__Your assignment__:
Transcription task. Write out each entry verbatim and exclude any image.

Data items

● ● ● ● ●

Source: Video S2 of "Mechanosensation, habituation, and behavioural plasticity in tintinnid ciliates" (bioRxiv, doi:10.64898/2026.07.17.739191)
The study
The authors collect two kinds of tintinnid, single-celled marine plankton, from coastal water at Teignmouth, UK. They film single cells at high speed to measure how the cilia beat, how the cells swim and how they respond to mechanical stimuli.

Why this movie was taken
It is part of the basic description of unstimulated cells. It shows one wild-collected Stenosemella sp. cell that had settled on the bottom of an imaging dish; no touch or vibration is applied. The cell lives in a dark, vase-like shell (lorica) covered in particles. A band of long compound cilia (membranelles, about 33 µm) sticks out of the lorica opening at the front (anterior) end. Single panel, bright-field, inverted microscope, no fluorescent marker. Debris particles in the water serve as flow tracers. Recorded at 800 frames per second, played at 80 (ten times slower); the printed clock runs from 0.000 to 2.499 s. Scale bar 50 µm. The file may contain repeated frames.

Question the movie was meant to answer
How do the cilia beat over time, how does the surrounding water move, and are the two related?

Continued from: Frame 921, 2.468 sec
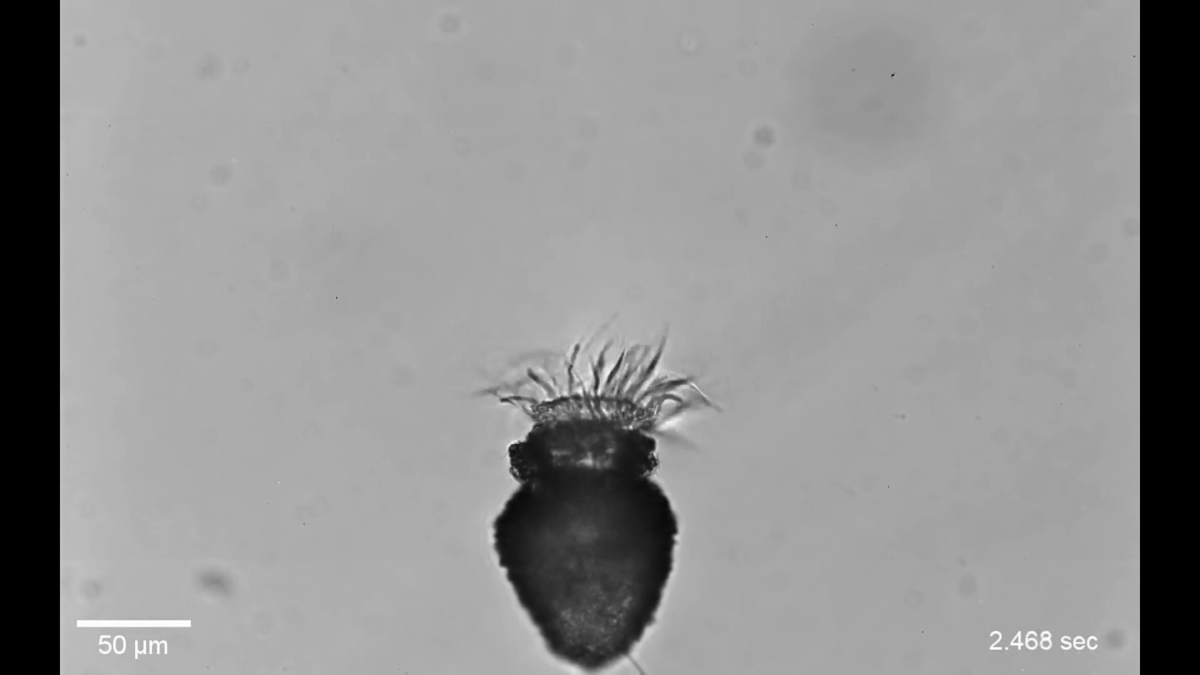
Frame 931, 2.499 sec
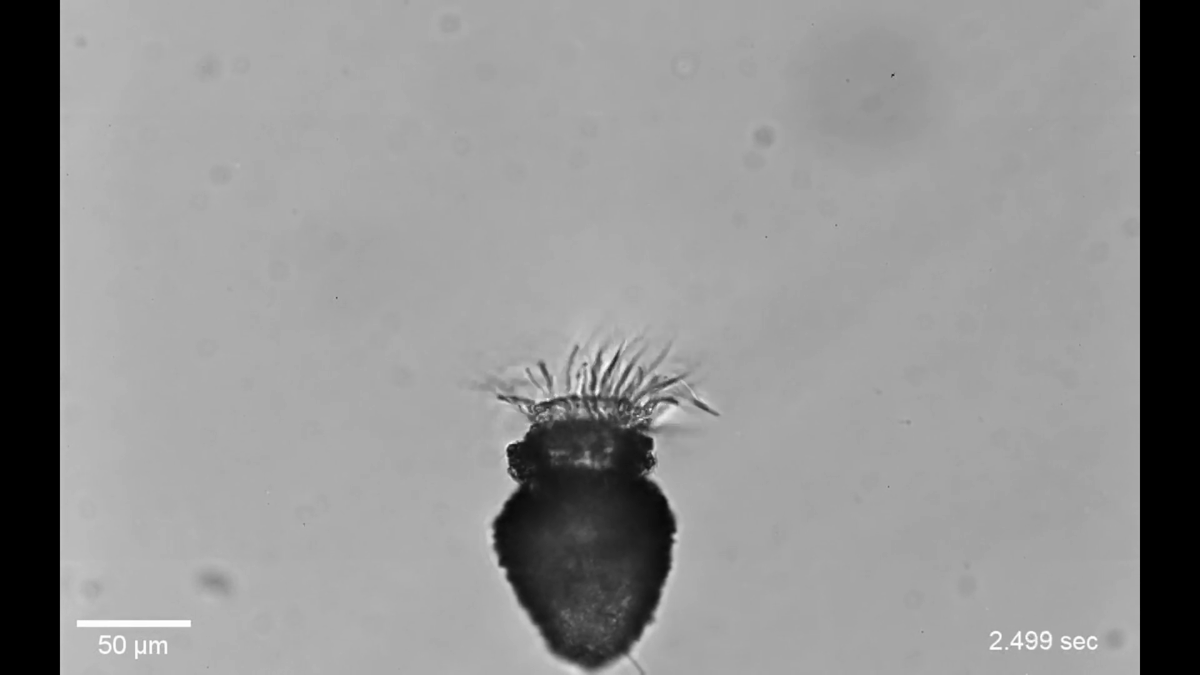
The Stenosemella is drawing water toward its mouth at nearly full strength again. An out-of-focus speck about 130 µm ahead of the ring, and slightly to one side, moves about 10 µm toward the cell between 2.468 and 2.499 s, or roughly 330 µm/s, as other tracers ahead of the mouth do. Beyond the flank that recovered last, faint specks move outward and backward at about 75 µm/s, so both parts of the feeding circulation are present, though that side remains weaker than before.

The ring beats at about 30 Hz and roughly repeats its posture over those 0.031 s. Within that beat, sharply hooked blades near mid-mouth at 2.473 s give way to a graded fan by 2.494 s; the wave direction after the reversal remains unresolved.

Across the movie, flow direction follows beat state: inflow at 31 Hz, outflow from about 47 Hz downward, then inflow again. The link is not simply one of rate, because water ahead of the mouth turned back while the ring still beat at about 36 Hz. Calcium control of stroke direction probably underlies the switch but is not measured here.

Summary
This Stenosemella is a ciliate that pumps water from inside a held lorica. Dynein bends each membranelle, and neighbours beat out of phase, so the work of pushing is shared around the ring. From 0 to about 1.88 s the ring beat steadily at about 31 Hz. Folded blades progressed across the mouth as a metachronal wave. Throughout, tracers came in from the front (up to 800-900 µm/s at 1.855 s) and left outward and backward beside both flanks (about 410 µm/s along the lorica at 1.241 s).

Between 1.883 and 1.889 s the rhythm broke. The blades adopted looped and hooked postures and beat at about 46-48 Hz, one tracer was expelled forward at up to about 1700 µm/s, and the whole circulation switched direction. The held cell and lorica probably tipped by several degrees soon after. The beat then slowed: about 42 Hz at 2.0 s, 36 Hz by 2.13 s, 34-35 Hz at 2.2 s and 32 Hz by 2.37 s. Outflow ahead of the mouth ended at about 2.14 s, but beside one flank water ran the reversed way until about 2.28 s. Inflow ahead was near its original strength by 2.42-2.50 s. The cell never withdrew. Calcium entry and clearance probably control the switch, as in other ciliates [PMC4588038], but were not measured.

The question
The movie largely answers the question. Beating over time is clear: steady at about 31 Hz (near-identical postures at 1.635 and 1.667 s), faster and reshaped from 1.889 s, then a gradual return to about 30-32 Hz by 2.4-2.5 s. Water movement is clear in direction: dozens of tracers show inflow in front and outflow at both sides before the reversal, and fewer show the opposite circulation from about 1.89 to 2.14 s and a patchy recovery after it.

The two are related at the level of beat state, because tracers turned around within milliseconds of the posture change. They are not related by rate alone: water ahead of the mouth turned back while the ring still beat at about 36 Hz, and the feeding current was still at less than half strength there at about 33 Hz. Stroke shape and direction probably matter more. Within a feeding beat, speeds 35 µm or more from the ring varied by no more than about 15%; pulses closer in were not resolved. With one cell and one reversal, this is a single strong example.

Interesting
First, the reversal began without an applied stimulus, just as a tracer came within about 10 µm of the visible blade tips. It could be spontaneous or a response to the particle. I am sure of the timing but not of the cause. Comparing reversal rates in particle-free and particle-rich water, or delivering single beads, would test this.

Second, onset took less than a beat, while the rate declined smoothly over about 0.5 s and flow recovered later still. This could reflect rapid calcium entry and slower clearance. I am sure of the decline and unsure of the mechanism. Calcium imaging, or calcium-channel block during high-speed filming, would test it.

Third, flow recovered about 0.14 s earlier ahead of the mouth and beside one flank than beside the other. The membranelles may switch back unevenly around the ring, or the tipped cell may have steered its current. I am moderately sure of the delay, which rests on three to five tracers, and unsure of the cause. Filming reversals of cells held firmly and seen from the front would separate the two.

Fourth, the reversal occurred without withdrawal, so the ciliary and contractile responses can be separated. They may have different thresholds. I am confident for this event only. Graded mechanical stimuli, scoring both responses in many cells, would show whether withdrawal needs a stronger input.

● ● ● ● ●

__Result__:
Source: Video S2 of "Mechanosensation, habituation, and behavioural plasticity in tintinnid ciliates" (bioRxiv, doi:10.64898/2026.07.17.739191)
The study
The authors collect two kinds of tintinnid, single-celled marine plankton, from coastal water at Teignmouth, UK. They film single cells at high speed to measure how the cilia beat, how the cells swim and how they respond to mechanical stimuli.

Why this movie was taken
It is part of the basic description of unstimulated cells. It shows one wild-collected Stenosemella sp. cell that had settled on the bottom of an imaging dish; no touch or vibration is applied. The cell lives in a dark, vase-like shell (lorica) covered in particles. A band of long compound cilia (membranelles, about 33 µm) sticks out of the lorica opening at the front (anterior) end. Single panel, bright-field, inverted microscope, no fluorescent marker. Debris particles in the water serve as flow tracers. Recorded at 800 frames per second, played at 80 (ten times slower); the printed clock runs from 0.000 to 2.499 s. Scale bar 50 µm. The file may contain repeated frames.

Question the movie was meant to answer
How do the cilia beat over time, how does the surrounding water move, and are the two related?

Continued from: Frame 921, 2.468 sec
Frame 931, 2.499 sec
The Stenosemella is drawing water toward its mouth at nearly full strength again. An out-of-focus speck about 130 µm ahead of the ring, and slightly to one side, moves about 10 µm toward the cell between 2.468 and 2.499 s, or roughly 330 µm/s, as other tracers ahead of the mouth do. Beyond the flank that recovered last, faint specks move outward and backward at about 75 µm/s, so both parts of the feeding circulation are present, though that side remains weaker than before.

The ring beats at about 30 Hz and roughly repeats its posture over those 0.031 s. Within that beat, sharply hooked blades near mid-mouth at 2.473 s give way to a graded fan by 2.494 s; the wave direction after the reversal remains unresolved.

Across the movie, flow direction follows beat state: inflow at 31 Hz, outflow from about 47 Hz downward, then inflow again. The link is not simply one of rate, because water ahead of the mouth turned back while the ring still beat at about 36 Hz. Calcium control of stroke direction probably underlies the switch but is not measured here.

Summary
This Stenosemella is a ciliate that pumps water from inside a held lorica. Dynein bends each membranelle, and neighbours beat out of phase, so the work of pushing is shared around the ring. From 0 to about 1.88 s the ring beat steadily at about 31 Hz. Folded blades progressed across the mouth as a metachronal wave. Throughout, tracers came in from the front (up to 800-900 µm/s at 1.855 s) and left outward and backward beside both flanks (about 410 µm/s along the lorica at 1.241 s).

Between 1.883 and 1.889 s the rhythm broke. The blades adopted looped and hooked postures and beat at about 46-48 Hz, one tracer was expelled forward at up to about 1700 µm/s, and the whole circulation switched direction. The held cell and lorica probably tipped by several degrees soon after. The beat then slowed: about 42 Hz at 2.0 s, 36 Hz by 2.13 s, 34-35 Hz at 2.2 s and 32 Hz by 2.37 s. Outflow ahead of the mouth ended at about 2.14 s, but beside one flank water ran the reversed way until about 2.28 s. Inflow ahead was near its original strength by 2.42-2.50 s. The cell never withdrew. Calcium entry and clearance probably control the switch, as in other ciliates [PMC4588038], but were not measured.

The question
The movie largely answers the question. Beating over time is clear: steady at about 31 Hz (near-identical postures at 1.635 and 1.667 s), faster and reshaped from 1.889 s, then a gradual return to about 30-32 Hz by 2.4-2.5 s. Water movement is clear in direction: dozens of tracers show inflow in front and outflow at both sides before the reversal, and fewer show the opposite circulation from about 1.89 to 2.14 s and a patchy recovery after it.

The two are related at the level of beat state, because tracers turned around within milliseconds of the posture change. They are not related by rate alone: water ahead of the mouth turned back while the ring still beat at about 36 Hz, and the feeding current was still at less than half strength there at about 33 Hz. Stroke shape and direction probably matter more. Within a feeding beat, speeds 35 µm or more from the ring varied by no more than about 15%; pulses closer in were not resolved. With one cell and one reversal, this is a single strong example.

Interesting
First, the reversal began without an applied stimulus, just as a tracer came within about 10 µm of the visible blade tips. It could be spontaneous or a response to the particle. I am sure of the timing but not of the cause. Comparing reversal rates in particle-free and particle-rich water, or delivering single beads, would test this.

Second, onset took less than a beat, while the rate declined smoothly over about 0.5 s and flow recovered later still. This could reflect rapid calcium entry and slower clearance. I am sure of the decline and unsure of the mechanism. Calcium imaging, or calcium-channel block during high-speed filming, would test it.

Third, flow recovered about 0.14 s earlier ahead of the mouth and beside one flank than beside the other. The membranelles may switch back unevenly around the ring, or the tipped cell may have steered its current. I am moderately sure of the delay, which rests on three to five tracers, and unsure of the cause. Filming reversals of cells held firmly and seen from the front would separate the two.

Fourth, the reversal occurred without withdrawal, so the ciliary and contractile responses can be separated. They may have different thresholds. I am confident for this event only. Graded mechanical stimuli, scoring both responses in many cells, would show whether withdrawal needs a stronger input.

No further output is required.